• _What is needed_
Filter the material below so that only lines containing "emergence" remain.

• _Provided information_

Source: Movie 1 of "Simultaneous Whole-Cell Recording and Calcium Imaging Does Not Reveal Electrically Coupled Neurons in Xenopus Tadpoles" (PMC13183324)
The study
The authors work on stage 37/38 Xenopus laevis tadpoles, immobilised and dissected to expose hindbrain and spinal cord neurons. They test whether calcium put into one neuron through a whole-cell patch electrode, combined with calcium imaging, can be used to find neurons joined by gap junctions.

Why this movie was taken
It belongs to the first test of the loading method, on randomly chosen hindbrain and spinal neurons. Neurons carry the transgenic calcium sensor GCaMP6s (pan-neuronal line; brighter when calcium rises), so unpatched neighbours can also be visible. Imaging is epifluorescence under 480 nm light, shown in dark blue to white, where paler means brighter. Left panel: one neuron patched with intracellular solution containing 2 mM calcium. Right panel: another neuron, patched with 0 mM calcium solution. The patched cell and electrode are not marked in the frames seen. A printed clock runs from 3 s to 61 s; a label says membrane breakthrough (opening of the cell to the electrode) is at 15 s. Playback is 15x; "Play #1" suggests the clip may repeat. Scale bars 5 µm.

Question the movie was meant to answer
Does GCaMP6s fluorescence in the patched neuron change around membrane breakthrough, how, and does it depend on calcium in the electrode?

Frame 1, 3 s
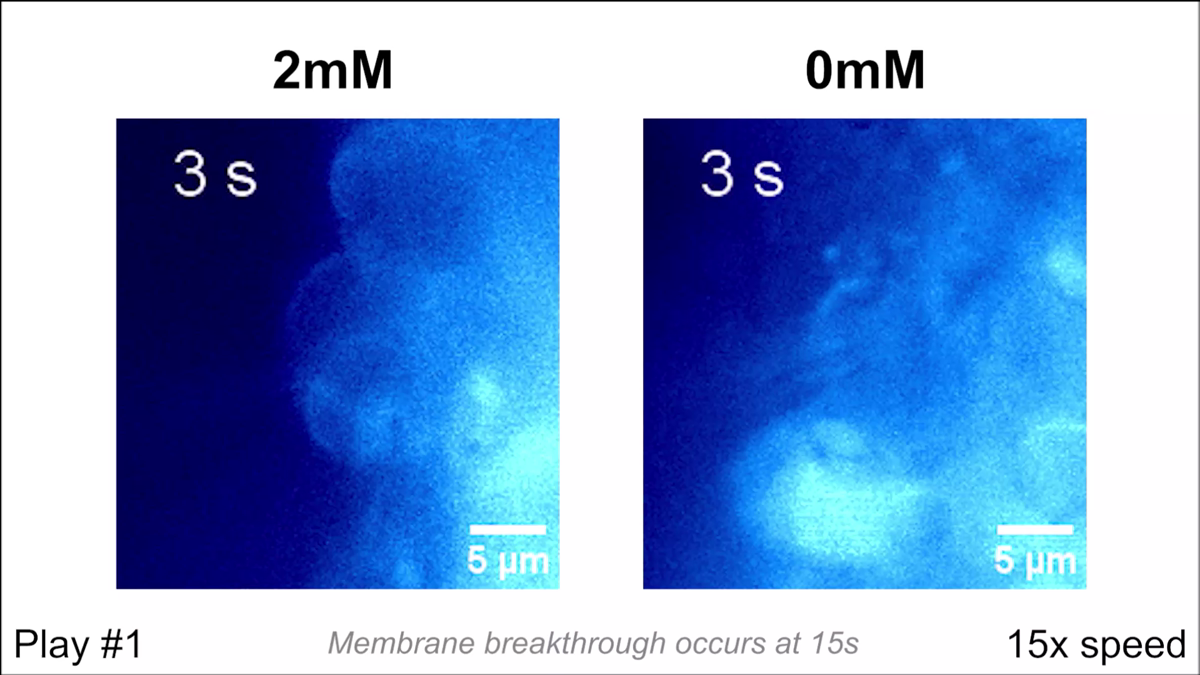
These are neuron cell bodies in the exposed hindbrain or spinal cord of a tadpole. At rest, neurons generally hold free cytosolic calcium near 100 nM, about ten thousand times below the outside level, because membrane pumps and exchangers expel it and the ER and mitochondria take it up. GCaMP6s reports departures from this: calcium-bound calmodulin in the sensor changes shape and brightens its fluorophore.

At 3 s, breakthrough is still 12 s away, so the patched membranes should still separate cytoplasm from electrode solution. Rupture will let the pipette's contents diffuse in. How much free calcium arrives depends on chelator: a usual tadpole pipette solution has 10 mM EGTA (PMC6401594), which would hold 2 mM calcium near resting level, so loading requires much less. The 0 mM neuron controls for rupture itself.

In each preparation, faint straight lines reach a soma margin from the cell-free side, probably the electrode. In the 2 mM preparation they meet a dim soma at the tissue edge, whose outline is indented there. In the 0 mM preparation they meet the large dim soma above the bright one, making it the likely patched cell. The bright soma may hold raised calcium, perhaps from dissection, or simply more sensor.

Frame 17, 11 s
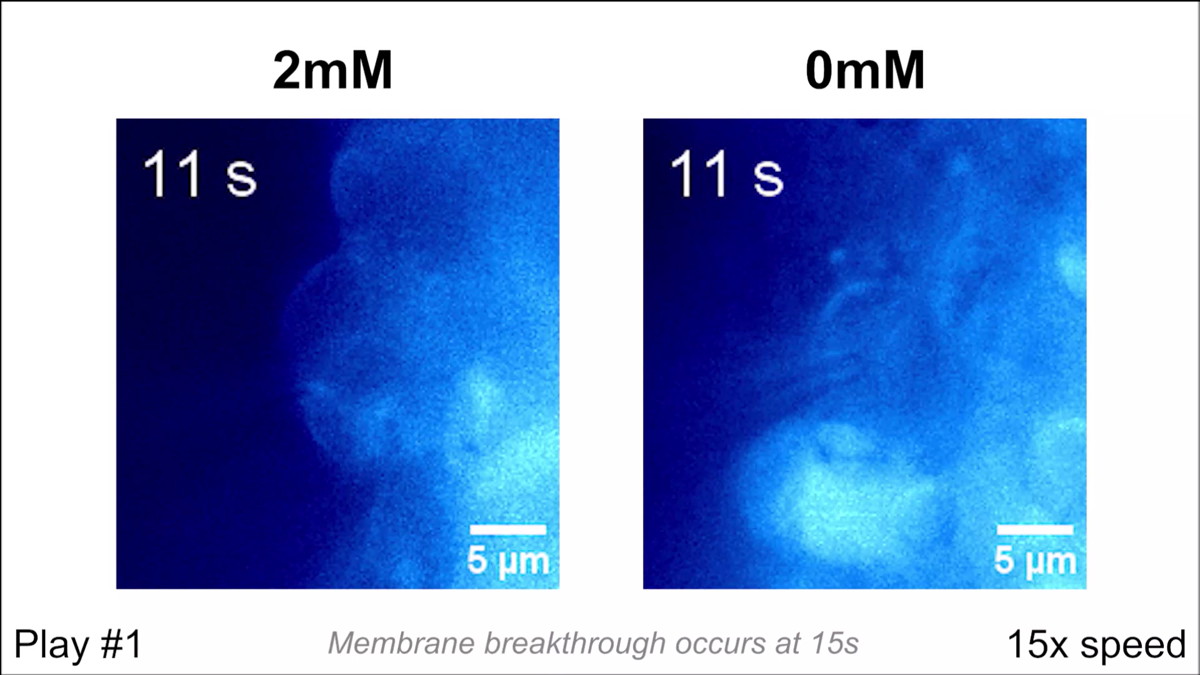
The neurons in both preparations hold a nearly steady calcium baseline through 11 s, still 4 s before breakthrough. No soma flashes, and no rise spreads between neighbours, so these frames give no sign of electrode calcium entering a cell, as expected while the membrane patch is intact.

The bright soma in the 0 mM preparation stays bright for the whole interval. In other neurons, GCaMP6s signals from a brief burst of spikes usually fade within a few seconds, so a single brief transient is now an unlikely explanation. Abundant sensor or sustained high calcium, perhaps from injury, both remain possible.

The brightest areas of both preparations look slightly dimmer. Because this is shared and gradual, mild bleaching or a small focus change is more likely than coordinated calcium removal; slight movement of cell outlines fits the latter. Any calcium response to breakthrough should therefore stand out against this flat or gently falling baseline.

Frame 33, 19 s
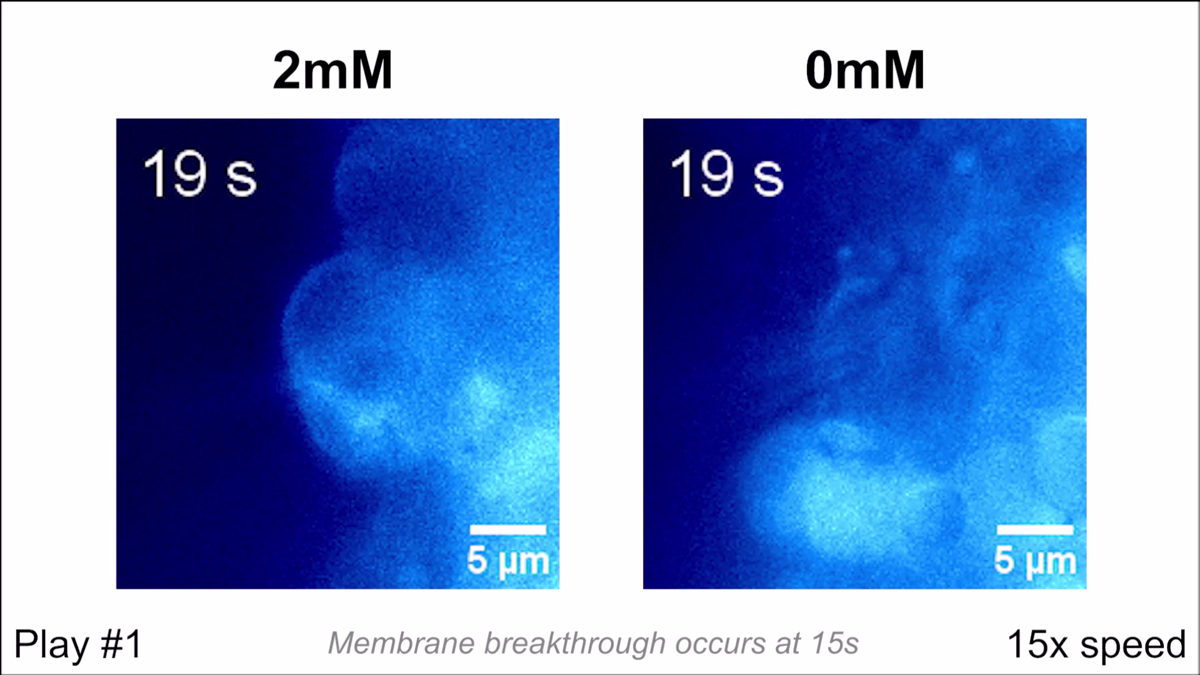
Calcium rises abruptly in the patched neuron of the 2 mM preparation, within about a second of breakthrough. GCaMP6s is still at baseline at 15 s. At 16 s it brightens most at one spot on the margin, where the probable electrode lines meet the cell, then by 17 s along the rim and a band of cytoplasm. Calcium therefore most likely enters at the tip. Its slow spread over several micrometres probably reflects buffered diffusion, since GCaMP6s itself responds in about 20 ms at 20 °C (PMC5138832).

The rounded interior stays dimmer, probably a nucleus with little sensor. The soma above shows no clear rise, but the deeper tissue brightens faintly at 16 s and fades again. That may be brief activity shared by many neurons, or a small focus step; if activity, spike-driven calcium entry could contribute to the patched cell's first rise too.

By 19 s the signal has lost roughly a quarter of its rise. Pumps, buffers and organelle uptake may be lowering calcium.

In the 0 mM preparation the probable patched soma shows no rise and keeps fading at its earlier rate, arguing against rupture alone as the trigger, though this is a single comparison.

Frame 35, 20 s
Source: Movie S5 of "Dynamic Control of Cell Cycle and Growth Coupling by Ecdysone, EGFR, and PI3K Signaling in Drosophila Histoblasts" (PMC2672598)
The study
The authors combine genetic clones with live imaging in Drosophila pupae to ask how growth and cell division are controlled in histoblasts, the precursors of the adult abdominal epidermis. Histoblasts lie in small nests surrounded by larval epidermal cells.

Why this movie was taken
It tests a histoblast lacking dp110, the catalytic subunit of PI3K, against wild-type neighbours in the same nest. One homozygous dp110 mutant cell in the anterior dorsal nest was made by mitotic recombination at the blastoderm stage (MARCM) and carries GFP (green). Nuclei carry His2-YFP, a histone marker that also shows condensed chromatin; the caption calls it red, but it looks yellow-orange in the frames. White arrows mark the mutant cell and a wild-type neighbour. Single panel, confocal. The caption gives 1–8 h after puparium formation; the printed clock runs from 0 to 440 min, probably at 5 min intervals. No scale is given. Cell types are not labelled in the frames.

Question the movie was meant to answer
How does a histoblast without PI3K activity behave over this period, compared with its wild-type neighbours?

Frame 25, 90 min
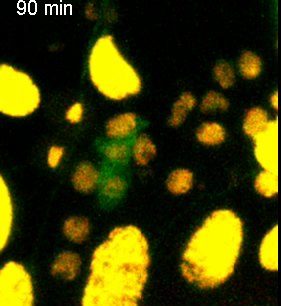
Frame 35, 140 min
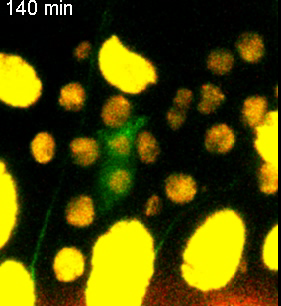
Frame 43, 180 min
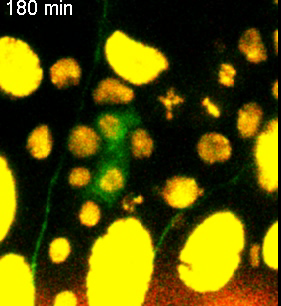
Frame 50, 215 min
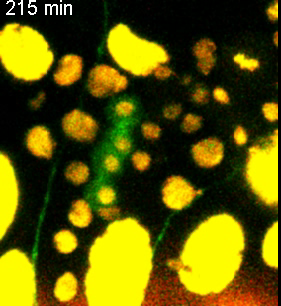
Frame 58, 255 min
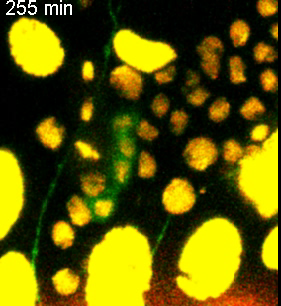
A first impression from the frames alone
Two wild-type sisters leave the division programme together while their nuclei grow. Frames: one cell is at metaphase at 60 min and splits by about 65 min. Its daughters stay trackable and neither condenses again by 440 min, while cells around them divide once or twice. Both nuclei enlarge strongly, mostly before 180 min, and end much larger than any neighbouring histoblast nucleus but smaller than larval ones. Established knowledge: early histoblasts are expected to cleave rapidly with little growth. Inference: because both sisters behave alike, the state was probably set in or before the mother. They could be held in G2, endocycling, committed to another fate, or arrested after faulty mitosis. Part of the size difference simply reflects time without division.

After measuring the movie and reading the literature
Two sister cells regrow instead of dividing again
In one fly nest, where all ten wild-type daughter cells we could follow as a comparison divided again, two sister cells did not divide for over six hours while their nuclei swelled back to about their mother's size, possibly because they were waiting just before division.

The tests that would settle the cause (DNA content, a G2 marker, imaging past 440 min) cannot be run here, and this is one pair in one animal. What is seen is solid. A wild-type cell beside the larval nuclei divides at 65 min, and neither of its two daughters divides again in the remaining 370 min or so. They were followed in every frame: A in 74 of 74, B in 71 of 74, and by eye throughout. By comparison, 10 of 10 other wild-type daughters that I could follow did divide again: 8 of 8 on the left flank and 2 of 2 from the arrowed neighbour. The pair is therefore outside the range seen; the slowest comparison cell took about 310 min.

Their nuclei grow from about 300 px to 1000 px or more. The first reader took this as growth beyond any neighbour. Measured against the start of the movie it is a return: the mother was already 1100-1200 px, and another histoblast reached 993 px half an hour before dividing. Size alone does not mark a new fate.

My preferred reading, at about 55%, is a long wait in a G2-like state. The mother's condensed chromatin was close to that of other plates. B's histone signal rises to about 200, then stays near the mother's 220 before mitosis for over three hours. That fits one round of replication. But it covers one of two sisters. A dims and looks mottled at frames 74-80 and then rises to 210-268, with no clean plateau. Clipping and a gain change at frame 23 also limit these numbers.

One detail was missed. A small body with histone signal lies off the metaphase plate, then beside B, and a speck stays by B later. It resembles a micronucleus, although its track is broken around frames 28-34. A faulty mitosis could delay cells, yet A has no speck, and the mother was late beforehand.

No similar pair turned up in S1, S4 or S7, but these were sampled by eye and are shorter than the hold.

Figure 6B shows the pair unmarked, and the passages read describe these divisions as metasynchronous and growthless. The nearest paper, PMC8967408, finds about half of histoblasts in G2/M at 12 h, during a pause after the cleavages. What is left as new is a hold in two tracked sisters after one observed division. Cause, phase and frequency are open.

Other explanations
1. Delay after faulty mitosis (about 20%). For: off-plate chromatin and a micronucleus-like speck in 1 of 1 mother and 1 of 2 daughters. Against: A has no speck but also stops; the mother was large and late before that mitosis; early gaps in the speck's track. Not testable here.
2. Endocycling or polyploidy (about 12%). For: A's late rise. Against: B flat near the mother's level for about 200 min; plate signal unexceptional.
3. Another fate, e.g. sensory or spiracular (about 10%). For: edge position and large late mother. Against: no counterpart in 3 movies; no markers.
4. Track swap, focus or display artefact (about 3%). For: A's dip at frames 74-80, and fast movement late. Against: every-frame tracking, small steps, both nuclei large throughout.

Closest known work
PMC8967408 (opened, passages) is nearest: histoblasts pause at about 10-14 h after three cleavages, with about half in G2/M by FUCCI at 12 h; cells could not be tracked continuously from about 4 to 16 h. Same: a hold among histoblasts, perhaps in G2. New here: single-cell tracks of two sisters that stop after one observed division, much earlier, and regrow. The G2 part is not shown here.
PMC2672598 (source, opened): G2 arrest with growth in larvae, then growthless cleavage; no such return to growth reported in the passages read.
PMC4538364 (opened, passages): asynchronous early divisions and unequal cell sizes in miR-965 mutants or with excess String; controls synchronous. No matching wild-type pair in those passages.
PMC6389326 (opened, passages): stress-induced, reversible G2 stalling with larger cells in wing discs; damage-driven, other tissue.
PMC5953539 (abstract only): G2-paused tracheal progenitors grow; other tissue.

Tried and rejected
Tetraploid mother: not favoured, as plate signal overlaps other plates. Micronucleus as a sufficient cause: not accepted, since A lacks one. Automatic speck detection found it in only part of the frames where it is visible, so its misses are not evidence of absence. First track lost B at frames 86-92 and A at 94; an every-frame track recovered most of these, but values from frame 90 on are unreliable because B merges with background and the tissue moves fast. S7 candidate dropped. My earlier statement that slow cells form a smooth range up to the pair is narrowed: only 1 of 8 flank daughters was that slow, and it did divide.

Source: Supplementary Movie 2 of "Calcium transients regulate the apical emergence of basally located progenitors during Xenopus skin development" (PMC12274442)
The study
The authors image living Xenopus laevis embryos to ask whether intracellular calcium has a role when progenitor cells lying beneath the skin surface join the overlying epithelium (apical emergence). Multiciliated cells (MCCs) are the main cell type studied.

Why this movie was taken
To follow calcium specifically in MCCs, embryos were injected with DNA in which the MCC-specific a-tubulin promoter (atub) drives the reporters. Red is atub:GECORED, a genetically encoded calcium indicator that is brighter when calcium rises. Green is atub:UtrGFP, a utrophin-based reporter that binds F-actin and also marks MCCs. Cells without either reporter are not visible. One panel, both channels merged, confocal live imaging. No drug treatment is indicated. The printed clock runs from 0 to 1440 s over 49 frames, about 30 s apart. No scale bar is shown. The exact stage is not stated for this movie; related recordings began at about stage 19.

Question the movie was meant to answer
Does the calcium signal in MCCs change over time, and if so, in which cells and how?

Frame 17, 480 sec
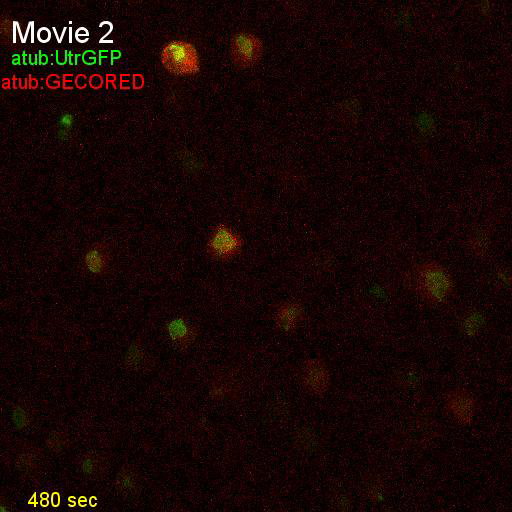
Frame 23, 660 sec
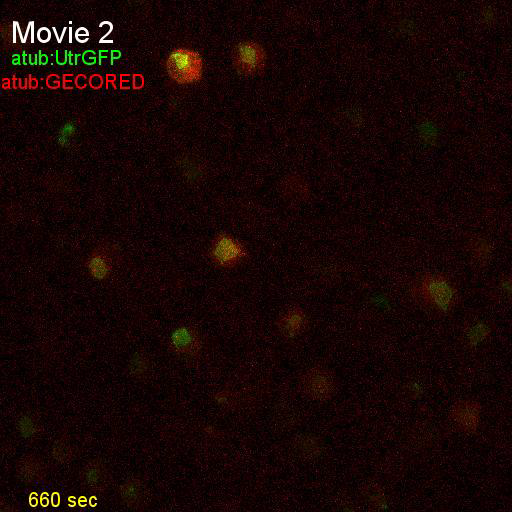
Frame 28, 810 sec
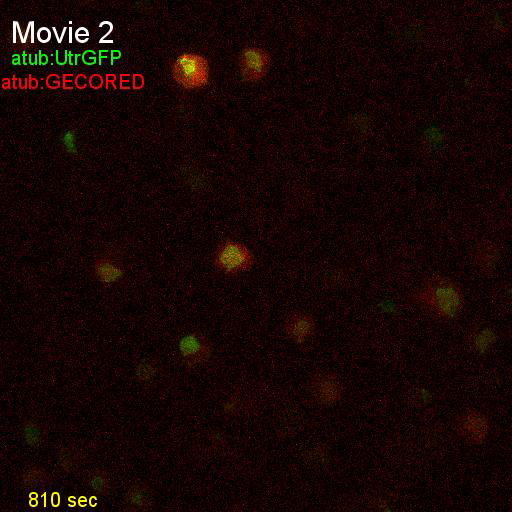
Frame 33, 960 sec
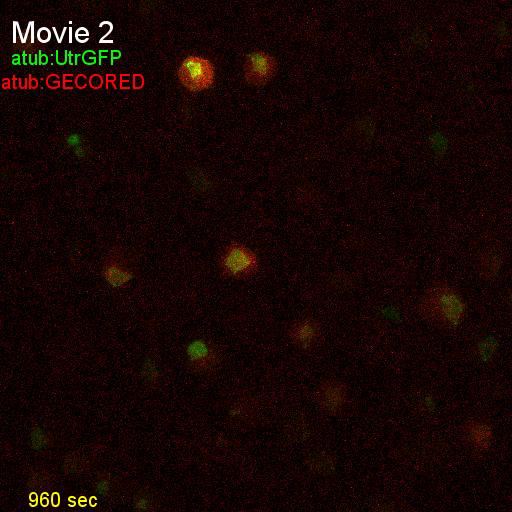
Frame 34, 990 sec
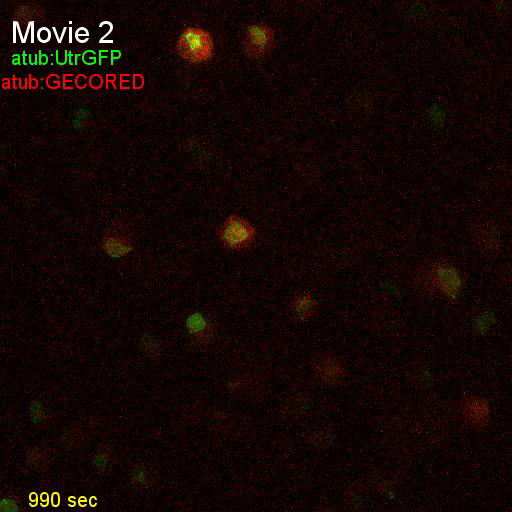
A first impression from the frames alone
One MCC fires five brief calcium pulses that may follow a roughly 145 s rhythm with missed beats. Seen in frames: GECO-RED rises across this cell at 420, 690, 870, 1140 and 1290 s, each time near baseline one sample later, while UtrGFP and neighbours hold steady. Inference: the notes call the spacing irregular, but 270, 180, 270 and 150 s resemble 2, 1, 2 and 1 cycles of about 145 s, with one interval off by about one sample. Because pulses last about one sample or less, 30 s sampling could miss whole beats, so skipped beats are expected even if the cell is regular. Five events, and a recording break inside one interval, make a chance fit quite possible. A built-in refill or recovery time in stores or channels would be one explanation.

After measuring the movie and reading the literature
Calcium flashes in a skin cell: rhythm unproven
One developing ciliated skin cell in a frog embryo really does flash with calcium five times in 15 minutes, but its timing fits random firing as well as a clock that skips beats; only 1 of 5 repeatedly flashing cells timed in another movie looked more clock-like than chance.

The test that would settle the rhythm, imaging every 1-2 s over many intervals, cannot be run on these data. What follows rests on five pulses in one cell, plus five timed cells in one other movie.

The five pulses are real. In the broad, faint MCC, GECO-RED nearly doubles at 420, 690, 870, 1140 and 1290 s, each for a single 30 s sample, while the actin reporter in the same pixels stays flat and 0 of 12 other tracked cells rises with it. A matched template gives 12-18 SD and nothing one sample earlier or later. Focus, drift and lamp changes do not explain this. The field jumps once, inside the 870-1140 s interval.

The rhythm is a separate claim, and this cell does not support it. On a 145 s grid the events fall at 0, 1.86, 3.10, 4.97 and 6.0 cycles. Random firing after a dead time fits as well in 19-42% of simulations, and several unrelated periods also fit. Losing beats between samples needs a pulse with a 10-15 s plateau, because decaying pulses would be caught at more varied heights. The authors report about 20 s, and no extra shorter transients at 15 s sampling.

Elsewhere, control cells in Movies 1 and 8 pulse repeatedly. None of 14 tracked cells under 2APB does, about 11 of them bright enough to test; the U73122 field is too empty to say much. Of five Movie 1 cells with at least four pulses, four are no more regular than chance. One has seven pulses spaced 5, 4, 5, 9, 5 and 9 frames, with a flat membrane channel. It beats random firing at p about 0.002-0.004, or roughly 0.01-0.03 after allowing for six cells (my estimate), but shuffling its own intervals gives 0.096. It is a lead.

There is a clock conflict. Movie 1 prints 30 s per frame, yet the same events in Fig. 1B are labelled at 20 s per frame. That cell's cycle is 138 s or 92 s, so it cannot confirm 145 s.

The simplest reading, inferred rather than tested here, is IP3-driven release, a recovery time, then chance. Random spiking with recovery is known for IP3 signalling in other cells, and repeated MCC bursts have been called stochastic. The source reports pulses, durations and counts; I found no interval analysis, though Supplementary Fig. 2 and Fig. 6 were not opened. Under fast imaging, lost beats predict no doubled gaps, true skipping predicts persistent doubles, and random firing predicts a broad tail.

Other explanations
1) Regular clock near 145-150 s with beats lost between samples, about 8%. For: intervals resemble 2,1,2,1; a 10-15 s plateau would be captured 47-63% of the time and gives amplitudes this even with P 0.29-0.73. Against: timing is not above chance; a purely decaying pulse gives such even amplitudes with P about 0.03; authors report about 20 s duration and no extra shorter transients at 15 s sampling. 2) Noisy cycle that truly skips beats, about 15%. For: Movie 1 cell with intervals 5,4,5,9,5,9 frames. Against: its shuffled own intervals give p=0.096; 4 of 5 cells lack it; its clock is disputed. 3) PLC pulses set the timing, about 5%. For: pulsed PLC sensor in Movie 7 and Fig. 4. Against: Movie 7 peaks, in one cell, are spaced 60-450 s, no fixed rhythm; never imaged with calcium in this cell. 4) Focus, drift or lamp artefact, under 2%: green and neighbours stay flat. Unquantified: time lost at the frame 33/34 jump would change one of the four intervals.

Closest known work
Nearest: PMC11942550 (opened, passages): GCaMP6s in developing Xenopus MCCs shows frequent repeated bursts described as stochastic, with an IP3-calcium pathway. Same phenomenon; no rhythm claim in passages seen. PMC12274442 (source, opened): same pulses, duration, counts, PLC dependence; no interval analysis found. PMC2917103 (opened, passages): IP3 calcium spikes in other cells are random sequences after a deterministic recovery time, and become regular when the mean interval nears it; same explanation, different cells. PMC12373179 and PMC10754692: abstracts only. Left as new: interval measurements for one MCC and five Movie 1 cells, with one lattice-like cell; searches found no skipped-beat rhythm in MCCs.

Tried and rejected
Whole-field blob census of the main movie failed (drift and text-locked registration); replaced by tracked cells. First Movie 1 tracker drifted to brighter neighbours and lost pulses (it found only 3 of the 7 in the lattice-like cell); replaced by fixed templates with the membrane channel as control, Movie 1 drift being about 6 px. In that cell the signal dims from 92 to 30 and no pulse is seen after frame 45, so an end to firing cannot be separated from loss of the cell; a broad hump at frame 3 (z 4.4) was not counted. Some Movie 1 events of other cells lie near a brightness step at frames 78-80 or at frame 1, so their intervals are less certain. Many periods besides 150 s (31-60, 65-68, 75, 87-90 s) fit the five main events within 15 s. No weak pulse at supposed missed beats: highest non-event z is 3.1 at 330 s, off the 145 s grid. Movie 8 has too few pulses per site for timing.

• _Exercise result_
Source: Supplementary Movie 2 of "Calcium transients regulate the apical emergence of basally located progenitors during Xenopus skin development" (PMC12274442)
The authors image living Xenopus laevis embryos to ask whether intracellular calcium has a role when progenitor cells lying beneath the skin surface join the overlying epithelium (apical emergence). Multiciliated cells (MCCs) are the main cell type studied.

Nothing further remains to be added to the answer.